The US, which has no formal relations with Taiwan, had long been the biggest importer of Taiwanese steel. But amid the trade war and growing friction between Beijing and Taipei, mainland China surpassed the US in July to become the bigger buyer of Taiwan’s steel products as the US bought less, Taiwanese media reported.
Last year, Taiwan supplied 3.2 per cent of America’s steel imports, while mainland China supplied 2.9 per cent.
Chen said negotiation was the way to resolve the friction at a time of uncertainty in global trade relations.
He called the lack of channels for Taiwan-US discussions lamentable, saying they were needed to manage tensions. Keeping the lines of communication open allowed the US to update trade deals or understandings with South Korea and the European Union amid Trump’s tough trade action, he said.
“With Korea they have updated Korus [the United States-Korea Free Trade Agreement],” Chen said. “With the EU, Jean-Claude Juncker came to town [Washington] to agree to talk with the US administration … It’s evident that high-level economic dialogue is necessary.”
Walter Lohman, director of the Heritage Foundation’s Asian Studies Centre, echoed Chen’s view, saying Taiwan’s lack of a trade deal with the US was attributable “to the fact that they don’t have a regular dialogue”.
“The concern of Taiwan is not reaching the appropriate people or level in the administration,” he said.
Officials from each side at the deputy secretary level are to meet regularly under the goods and services trade pact the US signed with Taiwan in 1994 known as TIFA, for the Trade and Investment Framework Agreement.
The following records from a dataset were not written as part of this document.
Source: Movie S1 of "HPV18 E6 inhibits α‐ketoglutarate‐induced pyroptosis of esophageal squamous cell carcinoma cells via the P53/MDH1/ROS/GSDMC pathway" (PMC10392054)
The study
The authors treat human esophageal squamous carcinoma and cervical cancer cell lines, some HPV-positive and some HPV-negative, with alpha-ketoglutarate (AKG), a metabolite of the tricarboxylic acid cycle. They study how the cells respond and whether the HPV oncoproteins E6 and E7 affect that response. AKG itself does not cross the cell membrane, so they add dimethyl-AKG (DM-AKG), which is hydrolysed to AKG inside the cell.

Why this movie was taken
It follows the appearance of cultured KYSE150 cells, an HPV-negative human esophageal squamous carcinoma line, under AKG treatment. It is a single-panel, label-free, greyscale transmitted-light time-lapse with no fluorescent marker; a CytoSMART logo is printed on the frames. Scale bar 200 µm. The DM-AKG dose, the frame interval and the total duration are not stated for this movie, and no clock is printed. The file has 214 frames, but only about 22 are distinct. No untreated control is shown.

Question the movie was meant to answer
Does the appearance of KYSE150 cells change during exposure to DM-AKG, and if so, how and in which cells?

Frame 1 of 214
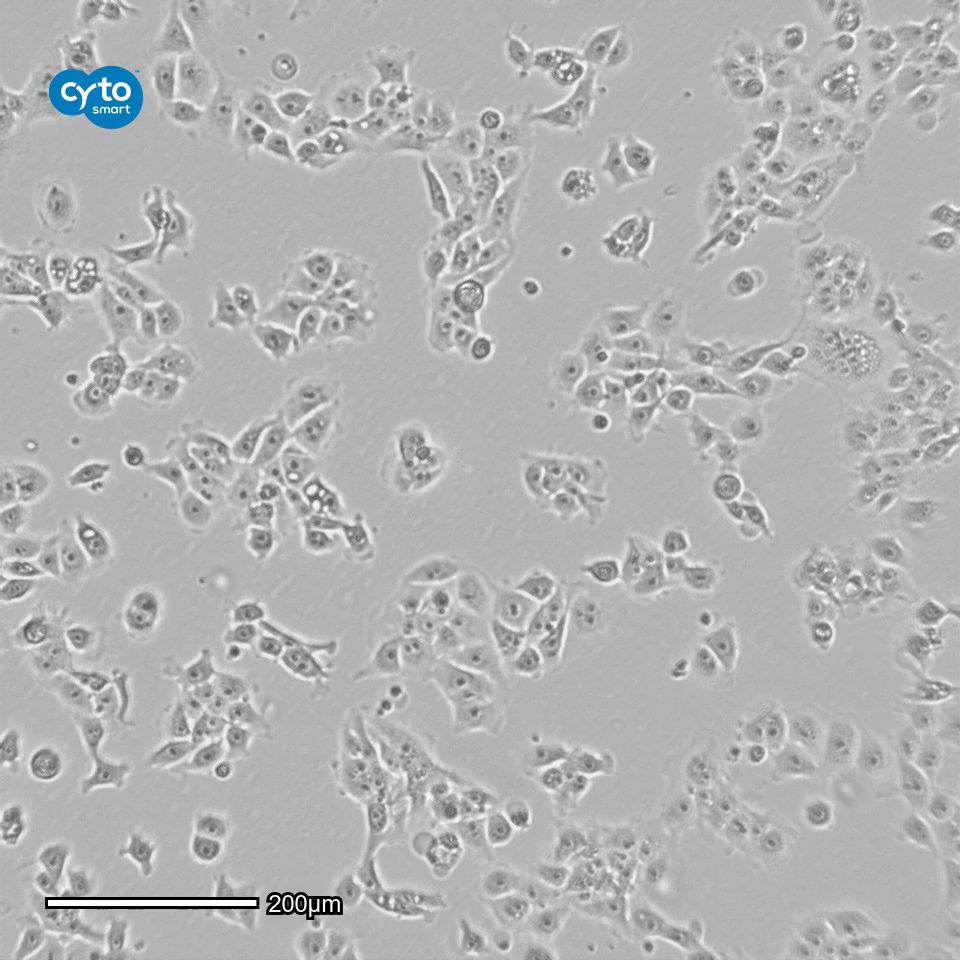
KYSE150 cells are squamous carcinoma cells that keep part of their epithelial habit: they grip the substrate, adhere to neighbours and grow as islands. Here most are flat and polygonal or spindle-shaped, with thin ruffled margins and nuclei containing dark nucleoli, which fits metabolically active cells whose membranes and attachments are largely intact. The culture is subconfluent, so cells at island edges have free space to spread into.

The experiment loads these cells with AKG through its permeable ester. AKG normally feeds the TCA cycle, exchanges with glutamate and serves as co-substrate for dioxygenases that regulate chromatin and hypoxia signalling. In HeLa and several other cancer lines, 15 mM DM-AKG caused swelling, large blebs and membrane rupture, while other lines were insensitive (PMC8410789). Swelling, blebbing, shrinkage or detachment are therefore the changes to look for.

The starting population is already mixed. A few cells hold large clear vacuoles, and some broad bodies with many nuclei or vesicles may be multinucleate. A few others, including a rounded vesicle-rich cell and cells at the edge of one large island, already carry pale, smooth, balloon-like blebs, so some membrane has separated from its cortex before the movie starts. Scattered rounded cells could be entering mitosis or detaching, and small dark spheres are probably dead cells or fragments. Because the time since drug addition is unknown, these features are the baseline for this movie, not evidence of an AKG effect.

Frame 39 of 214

Trade under the pact totalled an estimated US$88 billion in 2014.
No TIFA meeting has taken place since Trump took power. The last one was in October 2016.
TIFA, the only framework of economic dialogue for Taiwan and the US, was suspended last year because all three deputy representatives in the US Trade Representative’s office had not been confirmed by Congress. While those vacancies have been filled this year, Taiwanese officials have suggested that TIFA could still be brushed aside by more pressing issues for Washington, including the trade dispute with Beijing.
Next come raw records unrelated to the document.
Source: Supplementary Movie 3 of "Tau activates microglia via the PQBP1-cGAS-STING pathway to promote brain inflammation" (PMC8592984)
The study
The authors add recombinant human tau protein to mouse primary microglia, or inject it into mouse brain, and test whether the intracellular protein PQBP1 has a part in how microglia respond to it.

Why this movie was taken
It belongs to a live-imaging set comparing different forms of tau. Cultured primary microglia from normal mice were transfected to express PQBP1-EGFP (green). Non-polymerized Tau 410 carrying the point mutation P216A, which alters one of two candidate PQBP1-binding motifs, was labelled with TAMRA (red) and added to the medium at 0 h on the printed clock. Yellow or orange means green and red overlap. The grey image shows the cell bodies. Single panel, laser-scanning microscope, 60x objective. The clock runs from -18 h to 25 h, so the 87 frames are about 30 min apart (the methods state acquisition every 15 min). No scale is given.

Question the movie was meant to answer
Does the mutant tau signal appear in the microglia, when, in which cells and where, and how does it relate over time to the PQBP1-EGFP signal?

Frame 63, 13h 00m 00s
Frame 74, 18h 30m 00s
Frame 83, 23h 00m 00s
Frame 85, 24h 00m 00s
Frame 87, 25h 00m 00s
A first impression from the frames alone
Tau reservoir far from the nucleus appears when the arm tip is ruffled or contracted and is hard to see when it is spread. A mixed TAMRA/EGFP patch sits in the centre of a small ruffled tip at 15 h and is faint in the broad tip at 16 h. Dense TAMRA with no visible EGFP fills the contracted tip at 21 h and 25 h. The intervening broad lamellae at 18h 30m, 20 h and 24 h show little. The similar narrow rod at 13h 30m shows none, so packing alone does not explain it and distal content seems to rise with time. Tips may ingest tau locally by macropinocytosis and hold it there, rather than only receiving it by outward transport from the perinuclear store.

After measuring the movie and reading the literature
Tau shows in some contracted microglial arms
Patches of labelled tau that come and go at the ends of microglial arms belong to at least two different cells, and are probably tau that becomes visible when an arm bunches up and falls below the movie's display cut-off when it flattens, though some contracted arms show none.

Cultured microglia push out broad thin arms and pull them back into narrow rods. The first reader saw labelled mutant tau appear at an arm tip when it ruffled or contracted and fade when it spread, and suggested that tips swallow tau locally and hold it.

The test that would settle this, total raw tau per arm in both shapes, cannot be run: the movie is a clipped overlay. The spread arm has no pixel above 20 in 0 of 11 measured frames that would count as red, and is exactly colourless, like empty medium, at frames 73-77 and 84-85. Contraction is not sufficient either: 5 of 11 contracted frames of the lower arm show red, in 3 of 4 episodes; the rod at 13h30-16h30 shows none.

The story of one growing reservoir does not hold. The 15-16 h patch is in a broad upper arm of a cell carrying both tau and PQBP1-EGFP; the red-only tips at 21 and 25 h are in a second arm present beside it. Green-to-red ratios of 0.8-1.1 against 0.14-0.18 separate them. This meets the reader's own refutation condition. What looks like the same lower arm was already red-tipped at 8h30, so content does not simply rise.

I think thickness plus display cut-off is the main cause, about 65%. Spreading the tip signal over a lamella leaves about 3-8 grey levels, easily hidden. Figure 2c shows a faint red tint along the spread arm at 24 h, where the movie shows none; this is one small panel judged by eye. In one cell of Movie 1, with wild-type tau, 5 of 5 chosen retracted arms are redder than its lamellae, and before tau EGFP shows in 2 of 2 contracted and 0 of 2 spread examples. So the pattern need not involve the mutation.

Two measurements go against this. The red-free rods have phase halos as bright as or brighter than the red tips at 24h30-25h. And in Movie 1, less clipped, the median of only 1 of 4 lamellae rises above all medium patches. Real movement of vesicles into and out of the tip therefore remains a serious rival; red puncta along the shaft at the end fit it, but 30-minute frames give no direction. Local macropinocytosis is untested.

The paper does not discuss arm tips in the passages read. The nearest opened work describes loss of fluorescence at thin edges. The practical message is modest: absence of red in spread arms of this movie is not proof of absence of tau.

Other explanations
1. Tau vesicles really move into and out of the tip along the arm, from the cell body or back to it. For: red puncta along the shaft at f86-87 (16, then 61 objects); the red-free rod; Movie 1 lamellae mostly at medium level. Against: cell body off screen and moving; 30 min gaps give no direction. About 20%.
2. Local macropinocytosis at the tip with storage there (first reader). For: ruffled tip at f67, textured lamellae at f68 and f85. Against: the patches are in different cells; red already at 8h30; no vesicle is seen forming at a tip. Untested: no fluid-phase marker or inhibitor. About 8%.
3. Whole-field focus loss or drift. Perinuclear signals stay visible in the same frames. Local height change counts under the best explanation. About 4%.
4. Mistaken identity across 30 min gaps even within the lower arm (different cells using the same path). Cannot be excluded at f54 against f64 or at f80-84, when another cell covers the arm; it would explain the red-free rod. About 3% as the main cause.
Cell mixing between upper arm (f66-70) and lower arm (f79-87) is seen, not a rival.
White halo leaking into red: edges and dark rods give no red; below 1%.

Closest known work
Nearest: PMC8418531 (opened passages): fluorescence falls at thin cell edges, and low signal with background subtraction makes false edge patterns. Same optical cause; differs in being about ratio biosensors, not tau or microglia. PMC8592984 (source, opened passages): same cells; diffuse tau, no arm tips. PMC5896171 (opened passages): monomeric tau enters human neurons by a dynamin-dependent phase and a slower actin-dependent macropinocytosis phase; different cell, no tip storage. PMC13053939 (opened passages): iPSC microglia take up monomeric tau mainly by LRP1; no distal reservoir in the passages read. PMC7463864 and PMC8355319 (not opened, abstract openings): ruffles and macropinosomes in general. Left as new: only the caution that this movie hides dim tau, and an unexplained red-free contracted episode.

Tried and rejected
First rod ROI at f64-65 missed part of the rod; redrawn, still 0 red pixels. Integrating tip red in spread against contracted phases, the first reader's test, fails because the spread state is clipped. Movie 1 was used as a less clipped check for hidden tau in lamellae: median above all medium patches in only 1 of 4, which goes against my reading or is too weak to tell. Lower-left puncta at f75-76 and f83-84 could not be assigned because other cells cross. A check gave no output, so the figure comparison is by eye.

Taiwan’s lack of a voice in Trump’s tariff war stands out amid the significance the US administration has increasingly attached to the island, as Washington and Beijing become more confrontational on both strategic and geopolitical fronts.
US Vice-President Mike Pence made America’s stance clear in an October speech in which he said “America will always believe Taiwan’s embrace of democracy shows a better path for all the Chinese people”.
Pence’s remarks sufficiently emboldened Taiwanese President Tsai Ing-wen to cite the speech during an address marking the 107th anniversary of the Republic of China and to declare that Taipei could cope with Beijing’s challenges.
Taiwan could do that by seeking further support from the US, Japan, Europe and other like-minded countries, and by strengthening its strategic significance so that other nations could rally behind it, Tsai said.
In a rare high-profile show of support for Taiwan, the US government in September recalled its top diplomats from three Central American and Caribbean countries that had recently cut diplomatic ties with Taipei in favour of Beijing.
The Trump administration also has approved two arms sales to Taiwan in the past two years, after its predecessors had denied many of Taipei’s requests for new weapons systems and delayed decisions on others over the past 10 years.